Lavscam and Trudeau’s speech

Yesterday Trudeau spoke on the allegations by Judy Wilson-Reyboud.  Rather than helping, he did exactly what one should not do when something like this happens.  Instead of accepting responsibility and promising it won’t happen again, he just makes excuses.  This comes across as someone who is arrogant and out of touch.  People don’t expect politicians to be perfect and understand politicians sometimes make mistakes, but they expect them to show humility.  I remember in 2003 when Gordon Campbell was busted for drunk driving in Hawaii.  This was an actual criminal offence so in many ways more serious and could have been a career ender.  Instead of denying it or making excuses, he fessed up admitted it was a mistake and promised not to do it again.  As a result his approval rating actually went up and in the subsequent election this was never once raised during the campaign.  That is the proper way to handle such thing.

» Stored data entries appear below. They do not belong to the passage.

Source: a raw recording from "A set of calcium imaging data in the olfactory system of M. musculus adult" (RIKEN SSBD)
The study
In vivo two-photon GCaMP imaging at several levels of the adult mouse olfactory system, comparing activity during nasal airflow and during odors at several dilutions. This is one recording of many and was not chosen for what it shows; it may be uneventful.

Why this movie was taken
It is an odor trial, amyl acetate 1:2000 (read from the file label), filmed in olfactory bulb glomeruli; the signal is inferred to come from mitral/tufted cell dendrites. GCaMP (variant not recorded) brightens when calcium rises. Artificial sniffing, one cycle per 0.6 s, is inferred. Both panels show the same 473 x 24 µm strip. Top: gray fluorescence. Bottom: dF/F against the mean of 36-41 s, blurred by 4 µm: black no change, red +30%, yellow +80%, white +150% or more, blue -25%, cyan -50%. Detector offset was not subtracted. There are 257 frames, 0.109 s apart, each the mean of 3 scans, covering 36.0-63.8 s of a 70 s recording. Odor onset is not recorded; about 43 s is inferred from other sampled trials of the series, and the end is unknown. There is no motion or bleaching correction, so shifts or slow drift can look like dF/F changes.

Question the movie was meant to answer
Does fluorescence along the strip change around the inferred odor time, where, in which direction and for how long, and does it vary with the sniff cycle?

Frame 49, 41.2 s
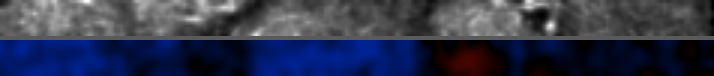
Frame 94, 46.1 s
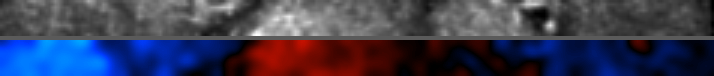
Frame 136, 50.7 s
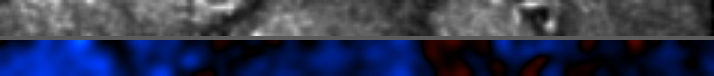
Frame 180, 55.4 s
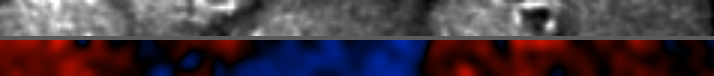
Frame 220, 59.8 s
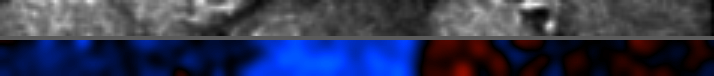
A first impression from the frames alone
Mid-strip pulse keeps moving earlier in the sniff after its excitation has faded. Earlier measurements put the mid-strip advance at about 0.13 s near 46 s and 0.18 s by 54 s. Over the same period the calcium level fell from about 20% above its mean to below it. The frames show the resulting antiphase: at 50.2, 52.6 and 55.0 s mid-strip is at or above its mean near the gap while the end glomerulus is deepest, and at 50.7 and 54.2 s mid-strip is low while the end glomerulus is shallower. If stronger drive alone made the cells fire sooner, the advance should shrink as excitation fades; it grows. Guess: mid-strip calcium sums an early component (perhaps tufted cells or direct sensory drive) and a later one (perhaps mitral cells, which in other work fire later in the sniff). Progressive inhibition of the late part would move the peak earlier without stronger input. A pulse truncated by growing feedback inhibition would look similar.

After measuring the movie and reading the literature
Odor-period sniff pulse drifts earlier as brightness fades
In one odor trial, the calcium pulse that one patch of mouse olfactory bulb shows at every sniff moved about a fifth of a second earlier and kept creeping earlier while the patch dimmed, either because an old air-driven pulse gave way to an earlier odor-driven one or because the pulse itself was re-timed.

The observation holds, for one territory in one trial. In 14 of 14 sniffs between 46.3 and 54.6 s the mid-strip calcium pulse comes more than 100 ms earlier than before odor, when 12 sniffs scatter by only 5 ms; the airflow control of the same strip has 0 of 14. The advance averages 166 ms in the first seven sniffs and 202 ms in the last seven, while mean brightness falls from about +8 to -14 %. Most of the change is over by 49-50 s. After 48.7 s only 5 of 9 steps are earlier and the slope is 5.0±2.3 ms/s, so late drift is weak.

The shown movie averages three scans, covers an excerpt, and is brightness-scaled. Sampling at 5.5 frames per sniff does not create the drift in simulation, and the same processing leaves the control and the end glomerulus without drift. Focus changes slightly but not in step with timing.

Two parts of the reader's argument need correcting. What fades is mean brightness; sniff-locked amplitude stays near 12-14 %, so fading excitation per sniff is not shown. And the late half is not simply cut off: foot, rise and fall all advance, by about 190-230 ms at the end.

Two explanations remain close. In the first, an earlier odor pulse of fixed timing joins an old sniff pulse that slowly shrinks, so the sum slides earlier. It is supported by an amplitude dip during the fastest change, deeper than 99 % of simulated smooth shifts, and by a neighbouring territory, almost without a baseline rhythm, that gains a weak, early odor pulse not drifting after 46.3 s. In the second, one pulse is truly re-timed. A calibrated waveform test leans that way, lying just outside the mixture range, and the neighbour also drifted in its first seconds. Splitting the signal into two fixed pulses always succeeds and depends on the timing assumed, so it proves nothing alone. I give replacement 42 % and re-timing 33 %.

Odor-evoked advance is known; the nearest paper opened shows about 60 ms in putative mitral cells, graded with firing (PMC7378796). What is left as new is a larger shift that continues for seconds under falling mean calcium. The likely source paper could not be read. Cell type, inhibition and airflow origin are untested; more odor trials and faster imaging of identified cells with the airflow trace would decide.

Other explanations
1. One intact pulse truly re-timed earlier over seconds, about 33 %. For: foot, rise and fall advance together; the calibrated waveform test lies inside its range and just outside the mixture's; the neighbour drifts early on. Against: the amplitude dip; the neighbour's fixed timing after 46.3 s.

2. Timing follows per-sniff drive, with mean brightness a poor readout of drive, about 15 %. For: sniff-locked amplitude holds while the mean falls; putative mitral cells fire earlier with stronger excitation (PMC7378796). Against: end-glomerulus suppression eases from -41 to -26 %, which does not suggest rising odor. Overlaps with rival 1.

3. Truncation of the late part of a fixed pulse (the reader's alternative), about 5 %. Against: the foot advances as much as the fall; width shrinks only about 38 ms.

4. Sampling, clock, motion or focus, about 5 %. Against: simulation, 0 of 14 in the control, non-drifting end glomerulus. Focus or tissue change is real (structure correlation down to 0.89), but it is lowest at 49 s and recovering by 54 s while timing is earliest at 52-54 s, and at 57.4 s it is 0.91 with only about 50 ms advance.

5. Timing set directly by slow level: rejected. At 57-60 s the level is lowest (-30 to -37 %) and the advance only 40-50 ms.

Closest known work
Nearest, PMC7378796 (opened): putative mitral cells advance firing during excitatory odors (268.6 to 206.7 ms after inhalation), graded with evoked rate; tufted cells stay fixed. Same: odor-evoked advance. Left as new: a larger shift (about 0.2 s, in calcium) that continues over several seconds while mean brightness falls; in one territory, one trial. No seconds-long drift in the parts read.

PMC8059884 (passages opened): glutamate input to mitral/tufted tufts facilitates, adapts or is suppressed over successive inhalations; latency differences between glomeruli reported as consistent. No progressive advance in the passages read.

PMC4672005 (passages opened): adaptation over seven sniffs resembles dilution, with small delays; opposite sign and far smaller.

PMC6597857 (passages opened): varied inhalation-linked latencies and suppression, also to clean air; low inhalation rate, no drift.

Iwata et al. 2017: not available.

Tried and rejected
- Pulse truncation: onset advances too.
- Slow level as the cause: dissociates after odor.
- Sampling and slow-level simulation: no bias.
- Mixture against shift: overlapping windows favoured the mixture (408 against 482 and 576), but are not independent; non-overlapping sums favoured the shift (250 against 233 and 224), and calibration agreed with the shift at noise 2.6 %. At noise 2.0 % real -27, mixture -8 to +90, shift -90 to -21.
- Fixed-timing decomposition: depends on the assumed early timing.
- Far-right region: weak (2-4 %), noisy, late; its slope -7.4±3.3 ms/s over 46.3-54.4 s is not interpreted.
- Left part of the neighbour alone: slope +10.6±4.2 ms/s over 46.3-54.4 s but -46±10 ms/s over 44.3-49.3 s, so faint and unstable.
- Free-frequency fit of 1.735 Hz at 44-47 s in mid-strip is the slide itself, not a clock change.

As for what impact this will have on public opinion, it is tough to say and more importantly whatever short term impact may not necessarily play out in October.  It certainly doesn’t help Trudeau, but it is not necessarily fatal.  Other issues will come up and more importantly if it looks like the Tories have a good shot at winning, Scheer will come under increased scrutiny and if people decide he is more risky than Trudeau, many might plug their noses and vote for Trudeau.  Likewise even if it has no impact immediately, that doesn’t mean it won’t on election day as there is still more to this and more importantly if the opposition is able to tie it into some greater narrative of why Trudeau needs to be defeated it could be more damaging than initial polls suggest.   With increasing polarization, I don’t think you will see a massive swing.  After all while 10 point drops in one week are not unheard of, usually they only happen when a party has sky high numbers to begin with thus the drop is more of a correction.  This happened with Trudeau’s Aga Khan vacation in December 2016, Brad Wall’s austerity budget in spring 2017, and to Paul Martin when sponsorship scandal first came out in early 2004 (note he was at 50% before, fell to high 30s).  But Trudeau’s numbers are not sky high and so most Liberal voters now are hardcore as opposed to soft ones.  Still due to the way our first past the post system works, you don’t need a big swing in votes to inflict serious damage.  After all Trudeau only beat Harper by 7.6% yet got almost double the number of seats so even a small drop in support can cost a party a lot of seats.  This is off course both good and bad news for the government.  Good news in that they can still recover, bad news in that the damage could be quite bad at the polls if they don’t.